(劇評)『劇処』風の流れを追って

この文章は、2016年11月5日(土)19:00開演の演芸列車『東西本線』『CSG48~48番目の赤穂浪士~』についての劇評です。

 さあっと風が吹き抜けたように思える芝居だった。しかし、温風、冷風、順風、逆風……何とも形容し難い。この捉え難さの理由はどこにあったのか。

 浅野内匠頭の仇を討つため、吉良上野介邸に討ち入りを果たした赤穂浪士たちの物語が『忠臣蔵』である。討ち入りに参加したのは47人と語られてきたが、実は48番目の赤穂浪士がいたのだ。演芸列車『東西本線』の『CSG48~48番目の赤穂浪士~』(脚本・演出 東川清文 )は、この史実を元にしたフィクションである。

 浅野内匠頭が切腹してから、一年が過ぎた。臣下にあった藩士たちは敵を討とうと、討ち入りの起請文を大石内蔵助に提出するが、これを返されてしまう。納得いかないのが堀部安兵衛武庸(西本浩明)。間十次郎光興(中西弘)と共に、萱野三平重実(東川清文)の家を訪ねる。皆でもう一度大石内蔵助に直談判しようというのだ。息子の安兵衛を追って、堀部弥兵衛金丸(新保正)もやってくる。直談判するかどうか、票を入れて決めようということになり、碁石が用意される。白が多ければ行う。黒ならばあきらめるとする。その結果、白が3つに、黒が1つだった。もう一度投票が行われるが、結果は同じ。黒を入れた者探しが始まる。

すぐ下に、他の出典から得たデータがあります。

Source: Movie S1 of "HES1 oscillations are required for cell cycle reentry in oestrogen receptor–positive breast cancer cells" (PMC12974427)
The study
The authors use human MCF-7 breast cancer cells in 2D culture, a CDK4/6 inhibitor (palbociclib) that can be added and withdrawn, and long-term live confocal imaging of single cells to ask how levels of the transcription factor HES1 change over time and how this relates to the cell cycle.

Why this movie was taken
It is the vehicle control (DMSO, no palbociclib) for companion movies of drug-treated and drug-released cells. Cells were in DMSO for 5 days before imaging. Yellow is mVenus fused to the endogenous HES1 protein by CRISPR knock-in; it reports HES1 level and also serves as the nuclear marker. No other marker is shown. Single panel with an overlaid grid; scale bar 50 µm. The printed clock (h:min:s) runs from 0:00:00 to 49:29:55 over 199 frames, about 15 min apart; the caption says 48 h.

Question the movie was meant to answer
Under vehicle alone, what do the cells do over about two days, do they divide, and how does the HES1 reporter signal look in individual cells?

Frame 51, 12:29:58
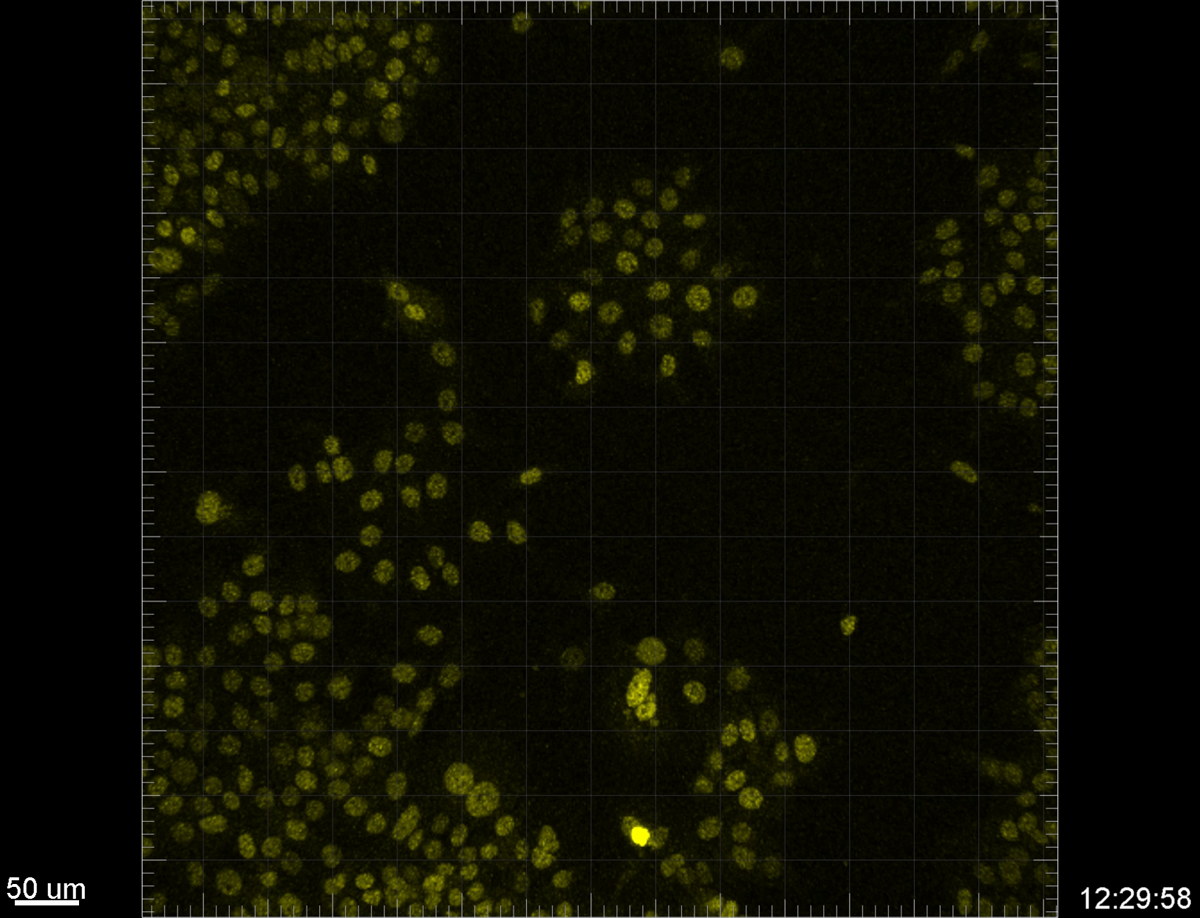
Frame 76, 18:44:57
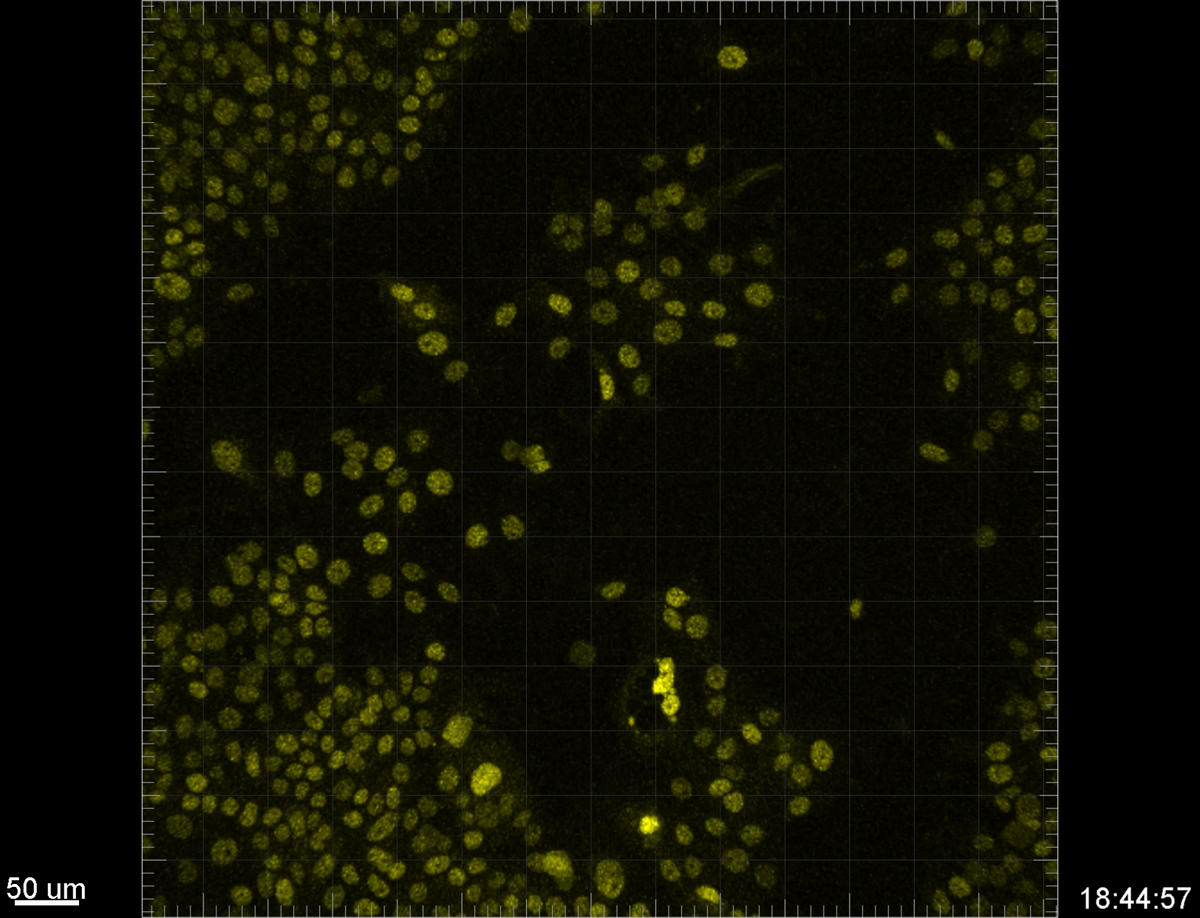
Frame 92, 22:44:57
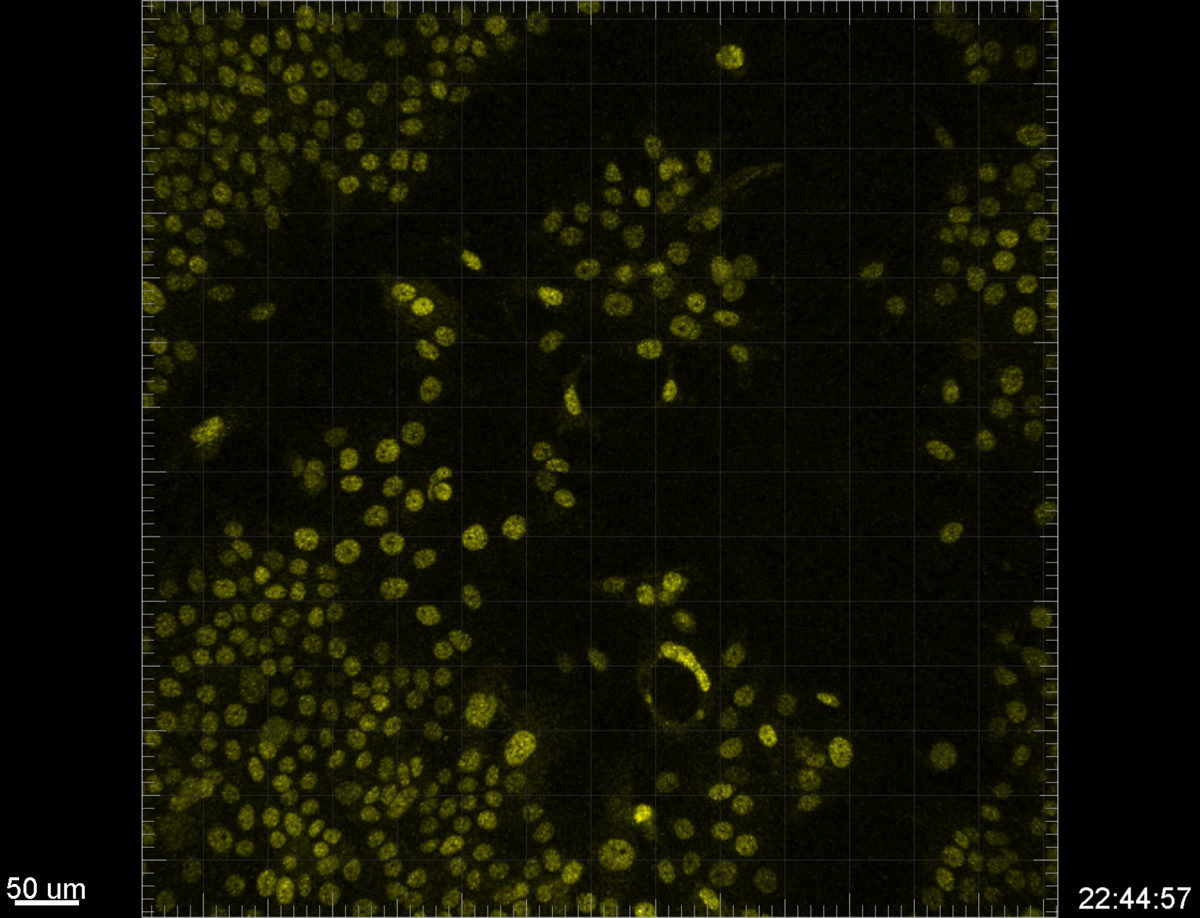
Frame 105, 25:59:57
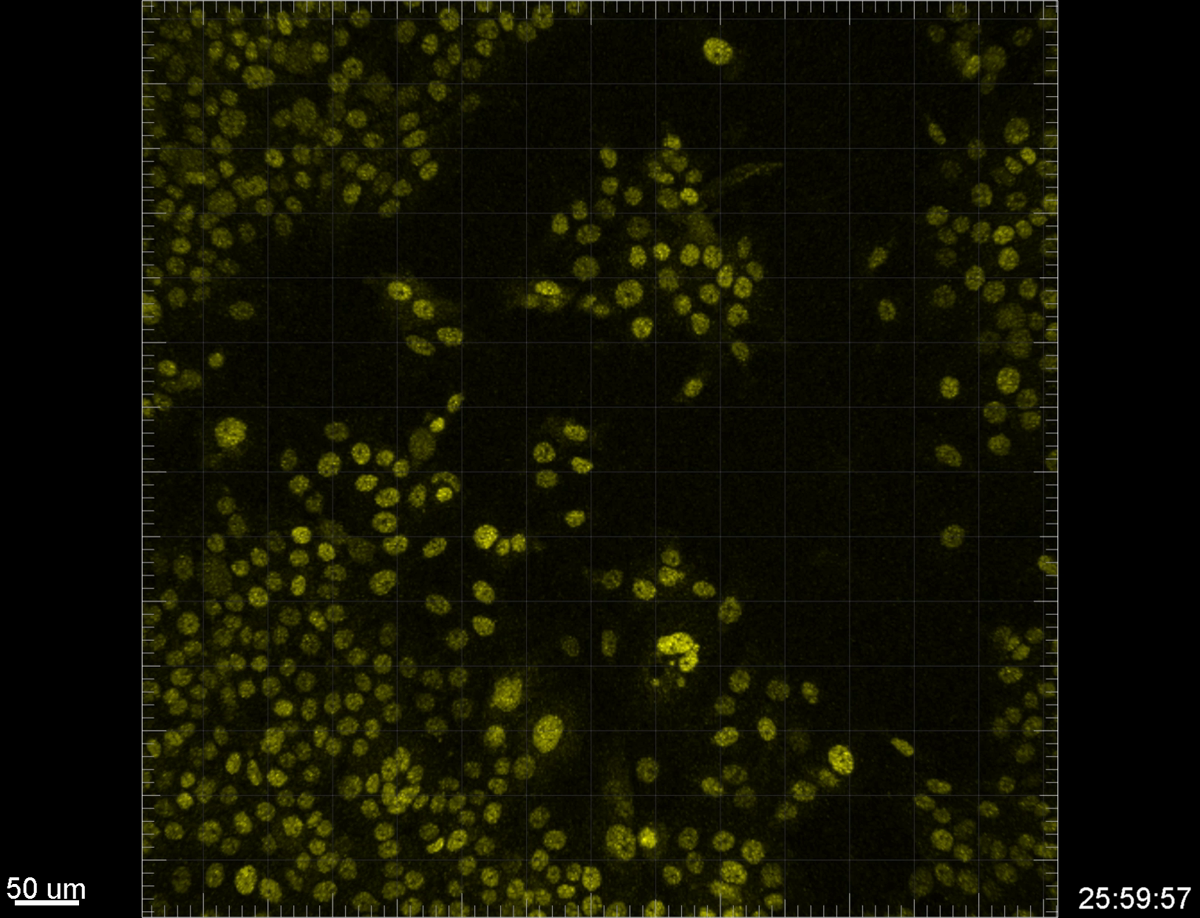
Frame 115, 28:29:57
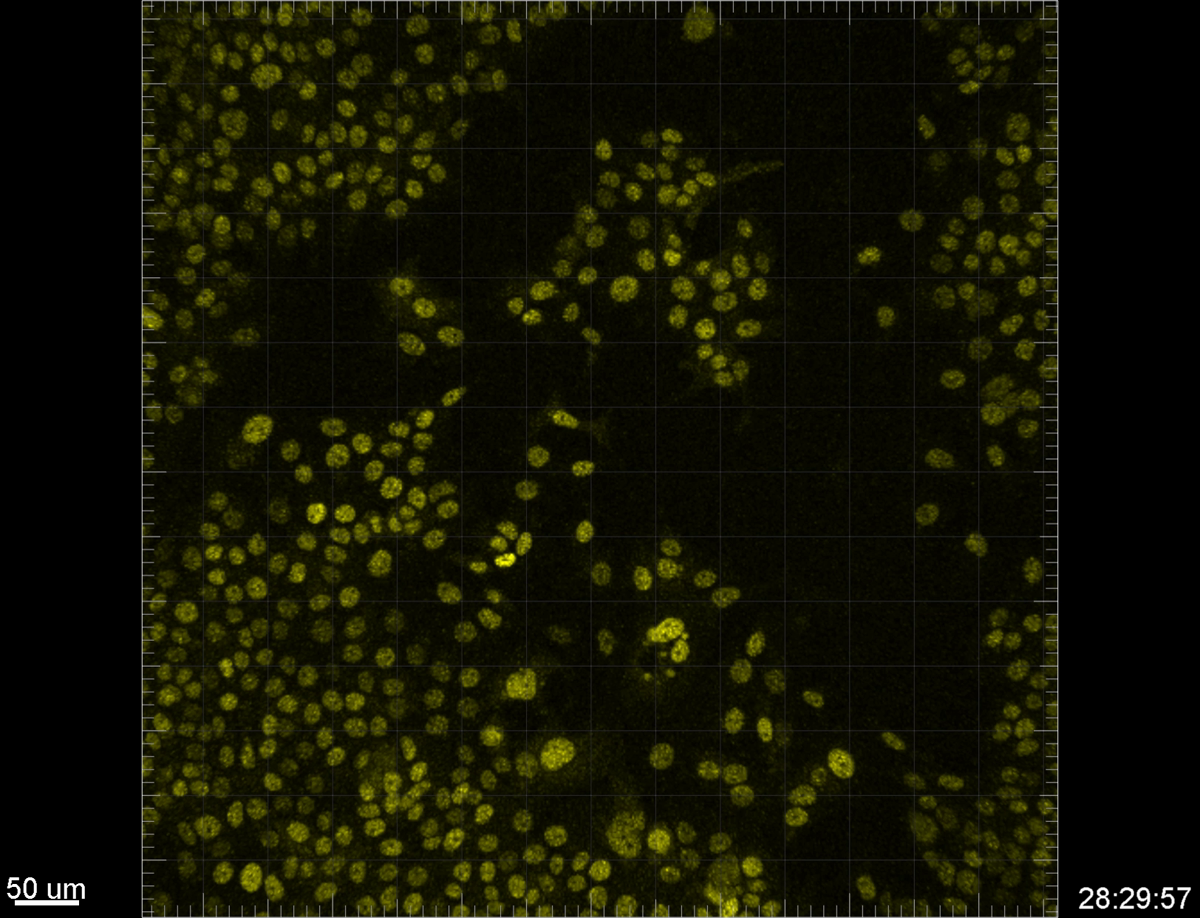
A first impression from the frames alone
One sister pair appears trackable birth to division: about 19 and 21 h cycles, with HES1 faint after birth and brighter before mitosis. Seen: the ball at 6:15 splits at 6:30. Its daughters appear to stay paired through about 14, 15:30, 19:45 and 22:45 h, and the pair there divides at about 25:30 and 28:00. The notes did not link these events. If the tracking is right, the sisters cycled in about 19 and 21 h and differed by about 2.5 h. HES1 is faint at birth, modest at midday one and visibly stronger from about 20 h, and the later-dividing sister is the brighter. The approximate tripling of nuclei in 49 h implies a mean doubling near 30 h (inference, ignoring migration), so this lineage looks fast. It bears on the study question: whether each cycle contains a HES1 dip and late rise, and whether the level sets the sister delay. Field-wide dimming and recovery overlap this rise.

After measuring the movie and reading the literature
Sister cells: same HES1 rhythm, unequal cycle lengths
Two sister breast cancer cells can be followed from birth to division (18.5 and 21.25 h); both show an early HES1 peak, a mid-cycle dip and a late rise, the rhythm the source paper already reports, and in three sister pairs the late level did not reliably say which sister divides first.

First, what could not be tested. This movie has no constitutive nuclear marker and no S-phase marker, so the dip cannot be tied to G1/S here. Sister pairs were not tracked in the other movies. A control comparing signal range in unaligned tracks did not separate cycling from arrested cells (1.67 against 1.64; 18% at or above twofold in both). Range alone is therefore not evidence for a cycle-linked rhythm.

 だれが黒を入れたのか? その推理もこの劇の楽しみの一つだろう。だが、歴史に通じた人物ならば見当がつくかもしれない。推理の予測がつく人にも、わからない人にも、見せようとしたものは何なのか。主君への忠義、守るべき家、己の命。今自分は何を大事とするのか。揺れ動く、藩士たちの心の動きではないか。
 生死のかかった決断を前にしているのだが、登場人物たちの言動に重さが足りないように感じた。悲壮さを取り除き、沈鬱にならずとも観られる作品にしたかったがゆえの空気感かもしれない。だが、藩士たちの心の葛藤がテーマであるとするならば、葛藤の原因の多くを占める問題である、命について、より慎重な扱いがなされてほしく思う。また、場面の多くが会話で進むため、ここぞという見せ場が足りなかったように感じる。間の取り方が重要視されていたが、その静を打ち破る動が、もっと強くともよかっただろう。
 重さが伝わらない理由の一つとして、彼らが刀を持っていないことが挙げられる。刀を持たないことで彼らは、制限から自由になっているように見えるのだ。 史実として持っていなかったのか、あえて持たせなかったのかは分からない。どちらにしろ、刀という武器を持たない、丸腰での彼らの心意気を、もっと高い熱量で見せて欲しいと感じた。

 歴史の中において、人の一生は、一陣の風のようなものだろう。さらりと流れるように描くのも手法の一つだ。だが、ここにあえてその生きざまを取り出したのならば、その流れを一時留めおくような、印象的な錘(おもり)が欲しかった。